Moby Pixel Mighty brings free synth, sampler, and effects to Apple devices
Moby Pixel’s free Mighty put a subtractive synth, sampler, effects and MIDI tools into one AUv3 package for iPhone, iPad and Mac. SoundFonts and sample mapping made it a real sketchpad.

Moby Pixel’s Mighty landed as a rare free AUv3 that bundled a subtractive synth, sampler, effects processor, and MIDI toolset into one package for iPhone, iPad, and Mac. For players who like the old workflow of building a patch, layering samples, and shaping the result with effects, that is the useful part: it offered a low-friction way to sketch vintage-style ideas without buying into another hardware clone or a paid mobile app.

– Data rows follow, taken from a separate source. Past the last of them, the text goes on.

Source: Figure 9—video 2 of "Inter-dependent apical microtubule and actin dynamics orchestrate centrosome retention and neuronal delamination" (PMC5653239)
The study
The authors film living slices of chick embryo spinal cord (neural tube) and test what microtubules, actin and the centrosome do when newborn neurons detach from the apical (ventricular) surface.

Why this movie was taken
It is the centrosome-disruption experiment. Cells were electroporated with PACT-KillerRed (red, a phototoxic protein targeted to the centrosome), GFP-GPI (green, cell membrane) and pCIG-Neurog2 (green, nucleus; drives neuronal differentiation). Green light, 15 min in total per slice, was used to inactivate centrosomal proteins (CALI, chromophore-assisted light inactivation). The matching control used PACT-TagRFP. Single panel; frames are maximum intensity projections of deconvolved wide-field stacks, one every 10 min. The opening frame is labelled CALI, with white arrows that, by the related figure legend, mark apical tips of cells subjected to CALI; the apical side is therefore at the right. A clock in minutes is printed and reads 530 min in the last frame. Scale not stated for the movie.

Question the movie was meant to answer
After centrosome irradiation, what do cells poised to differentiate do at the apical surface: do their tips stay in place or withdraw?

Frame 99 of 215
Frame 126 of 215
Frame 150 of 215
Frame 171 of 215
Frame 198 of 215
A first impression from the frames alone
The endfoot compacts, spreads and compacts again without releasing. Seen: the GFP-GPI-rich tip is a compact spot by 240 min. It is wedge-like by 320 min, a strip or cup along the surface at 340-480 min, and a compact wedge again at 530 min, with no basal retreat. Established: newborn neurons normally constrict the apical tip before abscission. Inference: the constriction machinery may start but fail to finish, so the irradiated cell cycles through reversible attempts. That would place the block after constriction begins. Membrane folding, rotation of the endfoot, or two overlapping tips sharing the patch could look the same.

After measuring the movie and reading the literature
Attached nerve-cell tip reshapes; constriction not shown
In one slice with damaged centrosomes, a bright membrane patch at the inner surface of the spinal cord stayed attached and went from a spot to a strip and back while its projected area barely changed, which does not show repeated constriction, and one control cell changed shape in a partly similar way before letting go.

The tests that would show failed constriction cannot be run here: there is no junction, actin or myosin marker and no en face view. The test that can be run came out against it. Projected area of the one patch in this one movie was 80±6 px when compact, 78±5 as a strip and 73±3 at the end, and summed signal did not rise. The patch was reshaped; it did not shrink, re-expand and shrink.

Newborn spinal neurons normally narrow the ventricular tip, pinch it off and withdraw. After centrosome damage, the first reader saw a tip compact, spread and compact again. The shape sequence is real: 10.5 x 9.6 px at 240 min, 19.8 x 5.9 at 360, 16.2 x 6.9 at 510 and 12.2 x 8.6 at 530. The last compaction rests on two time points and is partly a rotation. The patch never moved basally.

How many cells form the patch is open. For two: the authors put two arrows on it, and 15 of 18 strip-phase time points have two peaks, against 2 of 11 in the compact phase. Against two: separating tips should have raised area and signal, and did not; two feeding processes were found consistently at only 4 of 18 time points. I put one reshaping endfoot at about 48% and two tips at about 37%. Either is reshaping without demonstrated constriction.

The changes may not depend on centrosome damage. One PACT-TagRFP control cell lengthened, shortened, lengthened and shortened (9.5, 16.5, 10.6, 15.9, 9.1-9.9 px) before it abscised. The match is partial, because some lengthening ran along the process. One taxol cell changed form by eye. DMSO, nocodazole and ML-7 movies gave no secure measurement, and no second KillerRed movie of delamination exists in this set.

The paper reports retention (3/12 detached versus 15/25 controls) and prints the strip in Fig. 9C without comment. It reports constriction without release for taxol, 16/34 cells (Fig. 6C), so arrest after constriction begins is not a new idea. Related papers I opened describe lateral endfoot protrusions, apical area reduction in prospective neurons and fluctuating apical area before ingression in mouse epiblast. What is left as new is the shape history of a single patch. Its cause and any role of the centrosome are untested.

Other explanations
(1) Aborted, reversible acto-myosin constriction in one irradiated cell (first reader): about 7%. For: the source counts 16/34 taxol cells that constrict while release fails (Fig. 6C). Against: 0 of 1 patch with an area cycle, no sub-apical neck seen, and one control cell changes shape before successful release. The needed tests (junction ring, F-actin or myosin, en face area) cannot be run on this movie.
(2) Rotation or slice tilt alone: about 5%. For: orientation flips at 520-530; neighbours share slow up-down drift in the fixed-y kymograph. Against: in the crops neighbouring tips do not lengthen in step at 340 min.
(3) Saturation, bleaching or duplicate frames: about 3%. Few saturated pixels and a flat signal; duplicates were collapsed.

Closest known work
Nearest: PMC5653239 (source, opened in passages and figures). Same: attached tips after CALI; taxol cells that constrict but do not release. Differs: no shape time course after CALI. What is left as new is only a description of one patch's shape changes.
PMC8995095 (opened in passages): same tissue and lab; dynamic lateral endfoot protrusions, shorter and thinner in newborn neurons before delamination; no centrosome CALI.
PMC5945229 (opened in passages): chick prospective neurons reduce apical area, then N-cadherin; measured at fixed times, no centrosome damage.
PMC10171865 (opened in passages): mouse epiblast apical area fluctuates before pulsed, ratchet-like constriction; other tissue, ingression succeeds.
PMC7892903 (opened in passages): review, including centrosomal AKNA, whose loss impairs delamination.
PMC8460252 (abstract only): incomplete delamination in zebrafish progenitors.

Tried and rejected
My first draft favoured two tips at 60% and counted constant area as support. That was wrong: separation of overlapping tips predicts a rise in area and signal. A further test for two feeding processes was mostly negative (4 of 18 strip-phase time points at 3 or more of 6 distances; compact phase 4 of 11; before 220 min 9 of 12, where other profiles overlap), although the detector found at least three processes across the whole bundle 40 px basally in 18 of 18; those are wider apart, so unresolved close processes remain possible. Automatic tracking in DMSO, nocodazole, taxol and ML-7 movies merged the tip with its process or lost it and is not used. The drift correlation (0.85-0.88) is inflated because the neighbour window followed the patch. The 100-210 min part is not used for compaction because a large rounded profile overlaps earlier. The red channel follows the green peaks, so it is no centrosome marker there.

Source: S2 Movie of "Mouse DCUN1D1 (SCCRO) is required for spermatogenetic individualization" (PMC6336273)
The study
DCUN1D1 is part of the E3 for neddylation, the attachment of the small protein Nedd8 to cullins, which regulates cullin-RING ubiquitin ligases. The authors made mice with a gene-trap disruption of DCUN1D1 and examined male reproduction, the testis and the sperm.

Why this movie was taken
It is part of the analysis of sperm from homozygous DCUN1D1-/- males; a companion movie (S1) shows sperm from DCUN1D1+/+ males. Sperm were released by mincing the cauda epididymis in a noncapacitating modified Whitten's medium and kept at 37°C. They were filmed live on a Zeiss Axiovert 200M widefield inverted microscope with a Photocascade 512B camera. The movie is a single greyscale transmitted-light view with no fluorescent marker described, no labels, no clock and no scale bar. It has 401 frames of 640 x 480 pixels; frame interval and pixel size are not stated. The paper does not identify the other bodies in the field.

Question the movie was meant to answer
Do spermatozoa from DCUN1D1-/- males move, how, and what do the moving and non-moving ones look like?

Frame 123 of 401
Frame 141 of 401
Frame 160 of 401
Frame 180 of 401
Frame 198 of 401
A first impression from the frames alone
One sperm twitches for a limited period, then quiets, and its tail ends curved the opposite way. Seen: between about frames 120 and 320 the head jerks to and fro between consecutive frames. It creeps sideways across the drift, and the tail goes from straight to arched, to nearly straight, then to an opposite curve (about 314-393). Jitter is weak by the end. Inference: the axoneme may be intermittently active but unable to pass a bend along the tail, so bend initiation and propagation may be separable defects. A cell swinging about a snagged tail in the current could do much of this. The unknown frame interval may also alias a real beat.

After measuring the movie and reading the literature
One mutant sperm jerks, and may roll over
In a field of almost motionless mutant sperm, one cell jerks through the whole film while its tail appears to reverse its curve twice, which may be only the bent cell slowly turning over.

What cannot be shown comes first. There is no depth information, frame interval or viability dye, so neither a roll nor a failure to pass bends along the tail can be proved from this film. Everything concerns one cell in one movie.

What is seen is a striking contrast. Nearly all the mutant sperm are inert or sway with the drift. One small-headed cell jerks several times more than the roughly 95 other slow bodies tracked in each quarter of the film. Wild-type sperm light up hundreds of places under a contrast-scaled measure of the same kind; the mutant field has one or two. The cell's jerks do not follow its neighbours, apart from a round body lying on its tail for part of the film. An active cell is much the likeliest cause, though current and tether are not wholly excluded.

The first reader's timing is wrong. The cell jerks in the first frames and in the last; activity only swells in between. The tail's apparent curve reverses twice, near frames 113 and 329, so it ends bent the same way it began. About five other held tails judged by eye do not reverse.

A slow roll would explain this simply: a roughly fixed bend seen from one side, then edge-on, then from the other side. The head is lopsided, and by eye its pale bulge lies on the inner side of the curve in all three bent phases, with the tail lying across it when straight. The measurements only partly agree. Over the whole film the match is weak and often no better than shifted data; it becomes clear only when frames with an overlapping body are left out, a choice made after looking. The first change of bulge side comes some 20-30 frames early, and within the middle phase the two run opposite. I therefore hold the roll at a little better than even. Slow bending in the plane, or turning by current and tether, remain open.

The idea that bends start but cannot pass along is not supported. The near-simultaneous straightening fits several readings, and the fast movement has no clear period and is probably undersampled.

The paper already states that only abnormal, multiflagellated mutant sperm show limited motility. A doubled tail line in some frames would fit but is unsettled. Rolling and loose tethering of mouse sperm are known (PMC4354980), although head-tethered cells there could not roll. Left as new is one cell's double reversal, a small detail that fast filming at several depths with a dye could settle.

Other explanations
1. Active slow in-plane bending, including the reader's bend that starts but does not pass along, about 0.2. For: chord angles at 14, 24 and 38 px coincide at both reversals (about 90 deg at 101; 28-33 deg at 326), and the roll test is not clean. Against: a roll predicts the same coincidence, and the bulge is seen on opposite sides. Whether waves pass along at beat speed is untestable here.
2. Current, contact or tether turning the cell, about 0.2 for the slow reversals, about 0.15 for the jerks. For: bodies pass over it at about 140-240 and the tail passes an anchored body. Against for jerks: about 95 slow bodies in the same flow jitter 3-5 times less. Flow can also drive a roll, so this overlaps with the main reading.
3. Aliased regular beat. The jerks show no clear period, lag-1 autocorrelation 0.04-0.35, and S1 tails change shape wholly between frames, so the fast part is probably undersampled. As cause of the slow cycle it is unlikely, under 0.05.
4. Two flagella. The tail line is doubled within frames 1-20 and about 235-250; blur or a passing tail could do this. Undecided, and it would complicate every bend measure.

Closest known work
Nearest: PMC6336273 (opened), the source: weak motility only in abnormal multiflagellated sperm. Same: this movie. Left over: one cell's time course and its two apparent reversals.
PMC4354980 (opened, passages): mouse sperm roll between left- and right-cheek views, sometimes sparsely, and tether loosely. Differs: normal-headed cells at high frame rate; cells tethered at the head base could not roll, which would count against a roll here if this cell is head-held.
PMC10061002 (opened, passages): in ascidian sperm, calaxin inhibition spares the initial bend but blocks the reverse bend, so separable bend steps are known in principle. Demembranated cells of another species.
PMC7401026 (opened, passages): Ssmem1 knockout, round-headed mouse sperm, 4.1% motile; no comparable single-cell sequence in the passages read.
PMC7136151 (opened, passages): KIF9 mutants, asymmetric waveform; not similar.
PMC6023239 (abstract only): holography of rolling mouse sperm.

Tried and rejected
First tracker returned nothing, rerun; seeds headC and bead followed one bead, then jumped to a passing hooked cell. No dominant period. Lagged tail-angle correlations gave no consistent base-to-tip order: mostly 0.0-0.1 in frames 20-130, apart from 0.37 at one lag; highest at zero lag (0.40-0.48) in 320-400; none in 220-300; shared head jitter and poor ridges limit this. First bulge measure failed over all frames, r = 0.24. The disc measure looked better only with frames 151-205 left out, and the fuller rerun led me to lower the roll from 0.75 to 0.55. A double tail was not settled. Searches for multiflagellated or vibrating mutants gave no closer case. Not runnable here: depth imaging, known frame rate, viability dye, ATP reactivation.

The core synth used the AudioKit engine and leaned into familiar subtractive territory. It gave users three independent multi-wave oscillators, each with volume, semitone, detune, and pan controls, plus a low-pass filter with cutoff and resonance, two ADSR envelopes, and an LFO that could be routed to pitch, cutoff, or volume. The built-in effects section added nine algorithms, including reverb, delay, chorus, motion-style modulation, and unison up to eight voices, so the app could move from raw oscillator tones to thicker, more finished textures quickly.

What made Mighty more than a preset player was the sampler. It sat separately from the synth engine, and users could record audio directly in the app or import files, then map them across keys, set loop points, adjust root notes and note ranges, and save instruments and banks for reuse. The app also supported SoundFonts in SF2 and SFZ formats, which makes it especially practical for anyone revisiting classic sample libraries or trying to rebuild that old rack-and-sampler habit inside a modern host.
Moby Pixel said Mighty shipped as four AUv3 plugins in one app: Mighty Synth, Mighty Sampler, Mighty Effects, and Mighty MIDI. Each could be loaded individually in an AUv3 host or DAW, turning the release into a compact modular setup instead of a single self-contained keyboard app. That design fits Moby Pixel’s larger profile as a studio run by Nick Culbertson in Dallas, Texas, where the company says it makes open-source tools and contributes regularly to AudioKit. AudioKit coverage has identified Culbertson as an AudioKit team member, and Mighty followed earlier releases such as Overdrive Synth, another free AUv3 and multi-sampler app with in-app purchases.
The appeal is straightforward. Mighty was free, the App Store listed it at 163.9 MB, and it already had a 5.0 average from 21 ratings. Optional sound packs gave Culbertson a way to support development without locking the core app behind a paywall, which is exactly why this release felt like a sensible entry point for Apple users who want vintage textures, sampler chops, and a working sketchpad in one place.